The stock of the budget carrier was trading at its lowest level since March 9, 2017. It has fallen 31% in past one month, as compared to 4% rise in the S&P BSE Sensex.
Thus far in the current calendar year, the share price of SpiceJet tanked 48% from Rs 146 levels, against 13% rise in the benchmark index. The stock hit an all-time high of Rs 156 on December 20, 2017 in intra-day trade.
SpiceJet had posted a net loss of Rs 381 million in June quarter (Q1FY19), on higher fuel cost, weak rupee and a one-time provisioning of Rs 634 million.
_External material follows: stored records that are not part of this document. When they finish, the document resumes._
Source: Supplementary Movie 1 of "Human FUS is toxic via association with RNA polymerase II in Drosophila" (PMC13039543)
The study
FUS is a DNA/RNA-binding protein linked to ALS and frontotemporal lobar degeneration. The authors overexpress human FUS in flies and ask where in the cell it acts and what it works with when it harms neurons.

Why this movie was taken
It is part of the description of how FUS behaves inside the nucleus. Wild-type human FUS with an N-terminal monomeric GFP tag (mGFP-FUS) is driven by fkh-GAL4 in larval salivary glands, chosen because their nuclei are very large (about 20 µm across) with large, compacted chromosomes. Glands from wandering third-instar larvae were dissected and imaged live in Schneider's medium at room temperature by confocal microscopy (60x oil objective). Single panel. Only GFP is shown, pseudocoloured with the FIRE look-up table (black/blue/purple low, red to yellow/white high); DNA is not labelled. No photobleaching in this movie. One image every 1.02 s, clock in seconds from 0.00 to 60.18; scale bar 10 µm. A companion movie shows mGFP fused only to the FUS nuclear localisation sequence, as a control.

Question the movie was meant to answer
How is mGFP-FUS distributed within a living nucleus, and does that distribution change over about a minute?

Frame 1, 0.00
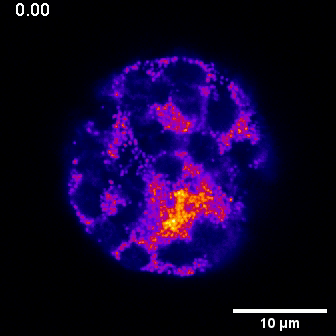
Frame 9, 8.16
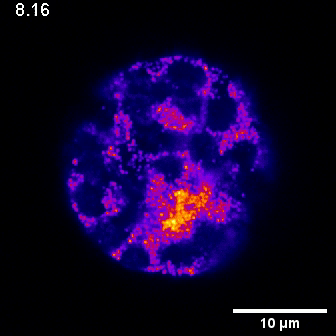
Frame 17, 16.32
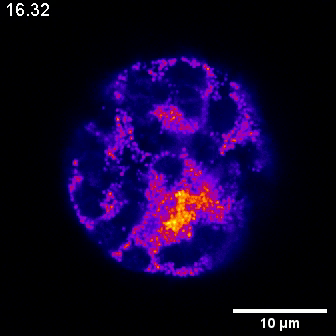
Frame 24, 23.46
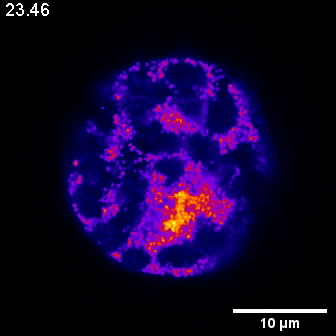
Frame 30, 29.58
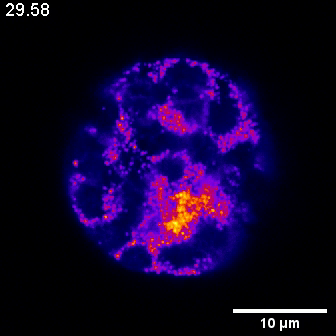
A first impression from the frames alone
A solitary mGFP-FUS punctum seems pinned at one site for most of the minute. Seen: a single dim punctum, separate from any territory, reappears at nearly the same place in many sampled images (about 5-7, 11-16, 21-23, 28-31, 43 and 50-58 s). Its only net shift is small and in the same sense as the drift of the whole nucleus. In the channel beside it, puncta patterns change between images. Inference: this assembly may be bound to a fixed site such as a chromosomal locus or nascent RNA, or caged in a pocket barely wider than itself. It would then be a second FUS population, immobile but tiny, unlike the persistent but large core. The notes treat puncta outside the core and the bright marginal sites as mobile.

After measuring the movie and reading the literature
A fixed dot at one nucleus's edge
In one living fly gland nucleus, one small dim dot in the FUS-GFP channel stays in place and steady in brightness for a full minute while neighbouring FUS dots rearrange within a second, but it lies in a notch outside the visible FUS-filled outline, so it is probably not FUS bound to a chromosome site.

What decides the biology cannot be tested here: no envelope, DNA or RNA label, no z-stack, and no bleaching of the dot. The result below is one dot in one nucleus.

The first reader saw correctly, and understated it. A small dot beside the left indentation is present in 60 of 60 frames, not in scattered intervals. Its brightness varies by about 11% and does not fade. As the nucleus creeps about 3 px, the dot follows (slope about 0.88, r above 0.9), which rules out a hot pixel or detector dust. The patch changes every frame, so compression did not freeze it. After registration it wanders 30-40 nm per axis and its mean-squared displacement levels near 0.5 px2. In the neighbouring channel, patch correlation falls to 0.23 after one second, against 0.96 for the dot; 0 of 200 channel patches matched it.

Some measurements weaken strict pinning. The dot lags the global drift by about half a pixel, and against the notch walls its displacement rises to 0.89 px2 at 40 s with no clean plateau.

The interpretation holds only in part. The dot is fixed, but not the only fixed thing outside the core: 12 other sites have high occupancy, and 5 of 10 fitted singly are moderately confined, all less tightly. It is also probably not within chromatin. It sits in a notch darker than almost all of the nuclear interior, 0.64 um from the FUS-filled outline, and is the only sharp punctum outside that outline. The notch glows 1.6 times more than a convex rim, but notches in the diffuse mGFP-NLS nucleus glow 1.4-1.5 times more than theirs, so out-of-focus light may be enough. Against this, a simple blur model under-predicts the notch (3.6 against 5.6), and a FUS-poor chromosome at the edge would look alike. A particle held at or outside the envelope is the best reading, at about even odds. Autofluorescence is not excluded.

Replication is poor. Movie 3 has no dot outside its outline; its one persistent marginal punctum is brighter and drifts more. The mGFP-NLS control has none.

The passages read report dynamic granules and relatively stationary large patches. The dot is visible in Fig. 3A, unmentioned, and Supplementary Fig. 2 shows none. Confined nuclear foci of Pol II are already published. The observation is solid; a locus-bound second FUS population is not established.

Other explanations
1. Intranuclear FUS bound to a chromosomal locus or nascent RNA (reader's idea), about 20%. For: confined, co-moving; FUS interacts with Pol II. Against: surroundings darker than nucleoplasm or chromosome areas; no DNA or RNA label; the paper's puncta were not overtly poly(A)-positive, though pre-mRNA cannot be excluded.
2. Intranuclear particle caged in a pocket barely wider than itself, about 13%. For: MSD plateau against the global fit. Against: needs tens of nm of free play, and the same outside-position evidence; plateau not clean against the notch walls.
3. Autofluorescent or debris particle stuck at the nucleus, about 16%. For: unusual place, steady signal, a single case, no repeat outside the outline in movie 3. Against: nothing similar around the mGFP-NLS nucleus, weak because it is one nucleus.
4. Camera-fixed artefact, codec residue, or different particles visiting by chance, about 1%. Against: drift following, changing patch, 60/60 occupancy, constant brightness.

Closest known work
Nearest opened: PMC8647360: elongating Pol II foci in HeLa show constrained, chromatin-like motion (D 0.0029 um2/s, alpha 0.69; heterochromatic PCNA foci 0.0009). Same: small, nearly fixed nuclear foci followed by tracking. Differs: other protein, thousands of foci, identified and intranuclear. What is left as new is only one steady, unidentified mGFP-channel dot at the edge of one FUS-expressing polytene nucleus.
PMC13039543 (source, opened): same cells and protein; dynamic granules and stationary large patches, no tiny fixed punctum.
PMC1853232 (opened): EAST-GFP in live salivary glands recovers extremely fast, no sign of a static scaffold; other protein, no puncta.
PMC8284321 (opened): FET granules and Pol II binding; passages read contain no FUS punctum tracking.
PMC10556777 (opened): cites Thompson 2018 on FUS/Pol II granules, which the search did not find and I did not read.
PMC4349088 and PMC6351838 (openings only): Drosophila nuclear-envelope invagination; not opened.

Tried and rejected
First drift fit failed (starting simplex too small), redone. Alternative blob near the notch wanders. Movie 3 margin site (58,175) looked non-recovering, but its bleach ratio was only 0.45 and it was not cleanly resolved; dropped. Slower brightness loss of movie 3's marginal punctum (-14%; regions about -22 to -31%) as proof of no exchange: rejected, n=1, and its late patch correlation is -0.04. Blur model for the control failed numerically; replaced by matched-distance rim intensities, so the notch argument rests on ratios, not a full optical model.

The net income from operations grew 18.5% at Rs 21,997 million for the reported quarter as against Rs 18,561 million in the same quarter last year.
“Sharp uptick in ATF prices (accounted for 40% of revenue in past) and INR depreciation (the bulk of the cost is USD denominated) will impact profitability given high price sensitivity of the Indian consumer leaving limited ability to pass on costs. Existing airports at Indian metros like Mumbai, Chennai, and Kolkata running at peak capacity could prove to be bottlenecks for growth,” analysts at Edelweiss Securities said in result update.
“We estimate robust volume CAGR of 16% over FY17-20 driving 21% EPS CAGR over the period. While rising oil price is a concern, yield increase (FY19E: up 3%) and ramp up of 15% fuel-efficient Max moderate the impact,” it added.
“SpiceJet has gone slow on capacity addition in the recent past (not added any capacity in Q1 unlike its LCC peers) – growth has tapered below industry growth, resulting in a slight drop in market share,” analysts at SBICAP Securities said.
The company, though, now has a strong pipeline to induct 15 aircraft till Dec’18 (includes 11 737MAX and 4 Bombardier Q400s) ahead of the busy/peak season (Oct-Dec) in the domestic market. On the base of the current fleet size of 58 aircraft, this is expected to rebound volume growth to 20% in H2FY19, the brokerage firm said in quarterly update.